A: Connecting to an Azure PaaS VM via RDP and making changes or installing software is unsupported.  At any point in time the VM may be completely rebuilt and any changes you make will be lost.  This can happen if the hardware fails and we have to startup a new VM on new hardware.  This will also happen during the Guest OS update when the Windows Partition is rebuilt.  If you need to install software or make changes to the VM you must create a startup task and do the work from there.  This ensures that when the VM is recreated that your configuration will be executed again.

• Q: Can one of the updates in the new Guest OS version break my service?

A: The updates that are installed onto the new guest OS version are publicly available and thoroughly tested hotfixes which are also being deployed to servers around the world via Windows Update and the chance negative impact to your service is extremely small.  However, the root of the question goes back to how you manage OS patches in your on-premise services - do you install directly on the production servers and assume it will work, or do you have a staging environment where you test the patches first?  You will follow the same pattern in Azure.  If you want to have a staging environment to test patches prior to production then you should configure your production service to use a fixed version OS string in the .cscfg file.  Then when a new guest OS is available you can deploy your service into the staging slot using the newest guest OS version.  After you have validated that the service works correctly on the latest guest OS you can then either do a VIP swap, or do an in-place upgrade of your production service to use the latest OS.

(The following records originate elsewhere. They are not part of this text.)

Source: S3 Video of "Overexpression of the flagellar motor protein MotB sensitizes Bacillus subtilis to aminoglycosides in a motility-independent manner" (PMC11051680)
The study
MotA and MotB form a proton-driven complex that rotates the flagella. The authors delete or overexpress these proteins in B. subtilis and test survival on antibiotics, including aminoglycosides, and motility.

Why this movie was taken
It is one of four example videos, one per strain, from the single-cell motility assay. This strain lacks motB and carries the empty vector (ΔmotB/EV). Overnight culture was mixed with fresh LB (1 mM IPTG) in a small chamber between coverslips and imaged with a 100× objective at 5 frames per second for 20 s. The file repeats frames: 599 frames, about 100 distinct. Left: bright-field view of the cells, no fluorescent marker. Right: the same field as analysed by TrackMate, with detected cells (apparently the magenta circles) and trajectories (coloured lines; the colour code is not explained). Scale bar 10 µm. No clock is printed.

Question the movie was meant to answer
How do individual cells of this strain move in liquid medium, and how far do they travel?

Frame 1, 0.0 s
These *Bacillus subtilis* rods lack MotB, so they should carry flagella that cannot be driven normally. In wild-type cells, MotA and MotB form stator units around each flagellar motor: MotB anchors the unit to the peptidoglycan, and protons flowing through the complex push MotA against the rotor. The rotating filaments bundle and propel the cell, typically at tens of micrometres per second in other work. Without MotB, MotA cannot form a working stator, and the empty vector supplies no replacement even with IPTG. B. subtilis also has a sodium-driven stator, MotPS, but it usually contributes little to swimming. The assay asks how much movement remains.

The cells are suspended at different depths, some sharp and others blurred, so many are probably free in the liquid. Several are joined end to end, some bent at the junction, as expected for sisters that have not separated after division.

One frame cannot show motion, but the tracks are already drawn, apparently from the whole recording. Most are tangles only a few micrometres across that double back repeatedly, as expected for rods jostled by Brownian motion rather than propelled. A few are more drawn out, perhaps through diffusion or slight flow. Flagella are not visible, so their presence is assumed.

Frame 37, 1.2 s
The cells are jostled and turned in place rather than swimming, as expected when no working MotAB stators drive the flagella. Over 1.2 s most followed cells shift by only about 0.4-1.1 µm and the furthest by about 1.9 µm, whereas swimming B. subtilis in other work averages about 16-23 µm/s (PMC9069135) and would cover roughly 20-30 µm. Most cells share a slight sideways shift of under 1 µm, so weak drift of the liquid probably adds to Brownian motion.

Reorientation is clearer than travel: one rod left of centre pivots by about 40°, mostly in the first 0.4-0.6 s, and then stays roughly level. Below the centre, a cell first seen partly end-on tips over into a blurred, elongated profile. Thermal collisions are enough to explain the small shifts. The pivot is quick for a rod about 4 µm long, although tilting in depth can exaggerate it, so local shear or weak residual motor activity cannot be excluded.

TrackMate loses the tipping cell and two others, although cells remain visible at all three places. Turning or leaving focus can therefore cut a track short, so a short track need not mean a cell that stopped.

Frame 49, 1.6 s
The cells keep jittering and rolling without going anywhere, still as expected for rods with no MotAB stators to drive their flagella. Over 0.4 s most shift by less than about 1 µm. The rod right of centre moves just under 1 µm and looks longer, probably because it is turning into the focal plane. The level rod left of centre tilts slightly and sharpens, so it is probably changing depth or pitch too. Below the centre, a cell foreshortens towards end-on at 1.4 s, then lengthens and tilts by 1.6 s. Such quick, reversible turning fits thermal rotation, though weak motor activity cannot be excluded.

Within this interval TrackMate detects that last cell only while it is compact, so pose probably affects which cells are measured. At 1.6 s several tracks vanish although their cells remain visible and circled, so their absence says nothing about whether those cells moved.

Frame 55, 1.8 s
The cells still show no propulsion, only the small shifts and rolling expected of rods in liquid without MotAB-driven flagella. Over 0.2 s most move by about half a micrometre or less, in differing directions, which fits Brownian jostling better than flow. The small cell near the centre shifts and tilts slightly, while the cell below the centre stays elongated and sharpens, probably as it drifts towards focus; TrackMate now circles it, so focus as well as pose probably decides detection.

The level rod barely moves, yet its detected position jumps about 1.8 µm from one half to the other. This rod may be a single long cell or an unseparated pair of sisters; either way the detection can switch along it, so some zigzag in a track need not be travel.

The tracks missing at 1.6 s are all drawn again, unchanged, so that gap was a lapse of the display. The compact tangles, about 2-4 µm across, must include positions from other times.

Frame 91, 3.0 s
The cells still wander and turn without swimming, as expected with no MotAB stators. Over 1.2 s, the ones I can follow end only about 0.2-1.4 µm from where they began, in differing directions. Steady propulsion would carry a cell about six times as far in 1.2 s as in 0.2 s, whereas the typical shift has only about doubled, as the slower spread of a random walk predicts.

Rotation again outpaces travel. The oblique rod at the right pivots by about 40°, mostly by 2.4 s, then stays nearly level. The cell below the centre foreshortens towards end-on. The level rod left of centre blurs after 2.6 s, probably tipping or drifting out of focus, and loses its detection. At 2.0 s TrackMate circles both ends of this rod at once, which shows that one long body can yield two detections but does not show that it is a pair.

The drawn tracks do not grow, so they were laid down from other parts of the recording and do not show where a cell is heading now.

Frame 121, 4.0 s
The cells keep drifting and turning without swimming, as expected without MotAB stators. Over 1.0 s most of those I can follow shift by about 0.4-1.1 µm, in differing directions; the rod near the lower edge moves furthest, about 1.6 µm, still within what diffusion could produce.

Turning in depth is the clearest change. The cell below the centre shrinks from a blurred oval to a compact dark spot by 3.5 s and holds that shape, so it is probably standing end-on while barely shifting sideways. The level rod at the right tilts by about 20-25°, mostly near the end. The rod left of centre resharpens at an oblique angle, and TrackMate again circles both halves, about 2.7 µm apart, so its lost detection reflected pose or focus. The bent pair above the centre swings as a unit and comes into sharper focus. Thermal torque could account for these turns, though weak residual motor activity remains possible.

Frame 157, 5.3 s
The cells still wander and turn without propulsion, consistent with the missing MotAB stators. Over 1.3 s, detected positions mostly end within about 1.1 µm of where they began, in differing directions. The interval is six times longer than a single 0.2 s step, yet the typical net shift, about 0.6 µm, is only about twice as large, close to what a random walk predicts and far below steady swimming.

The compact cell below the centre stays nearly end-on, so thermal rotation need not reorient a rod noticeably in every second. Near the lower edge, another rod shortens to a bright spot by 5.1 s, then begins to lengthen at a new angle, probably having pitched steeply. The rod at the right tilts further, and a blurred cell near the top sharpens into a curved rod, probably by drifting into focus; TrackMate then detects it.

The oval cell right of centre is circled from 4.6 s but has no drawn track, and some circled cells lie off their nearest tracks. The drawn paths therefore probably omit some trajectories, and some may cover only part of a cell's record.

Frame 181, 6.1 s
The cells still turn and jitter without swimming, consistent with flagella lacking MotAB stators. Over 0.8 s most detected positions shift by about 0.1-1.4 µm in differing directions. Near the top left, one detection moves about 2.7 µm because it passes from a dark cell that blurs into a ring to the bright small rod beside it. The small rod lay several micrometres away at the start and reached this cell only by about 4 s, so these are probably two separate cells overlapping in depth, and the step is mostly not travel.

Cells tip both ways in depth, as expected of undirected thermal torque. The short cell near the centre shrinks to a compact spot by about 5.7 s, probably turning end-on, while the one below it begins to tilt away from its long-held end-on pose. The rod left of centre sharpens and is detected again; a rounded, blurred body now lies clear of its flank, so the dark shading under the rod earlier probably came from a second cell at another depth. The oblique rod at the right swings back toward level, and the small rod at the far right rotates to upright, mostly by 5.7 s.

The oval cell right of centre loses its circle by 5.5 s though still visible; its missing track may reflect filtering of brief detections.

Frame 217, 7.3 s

• Q: How long will the upgrade take?  How long will my VM be down?

A: There is a common misconception that the more patches being applied, the longer the update will take.  This is based on the belief that the upgrade works similar to how a Windows Update upgrade happens on your local desktop machine where a bunch of patches are copied to Windows and installed with subsequent reboots, but this is not how upgrading works in Azure.  When a new OS version is being released in Azure, the OS team will take the latest image, apply the patches, and then save a new VHD with this new base image.  This base image is then copied to a repository in Azure.  When the fabric is instructed to do an OS upgrade it will first make a copy pass where it copies this new base image VHD to the hard disks on each server in the datacenter that is going to be upgraded.  Once this copy process is finished the fabric will begin the upgrade process, following the normal upgrade domain rules.  When a given host is going to be updated the fabric will do a graceful shutdown of the OS and then start a new VM using the new base image.  So the time it takes to upgrade a given VM is the time it takes to do a graceful Windows shutdown + the time it takes to start Windows.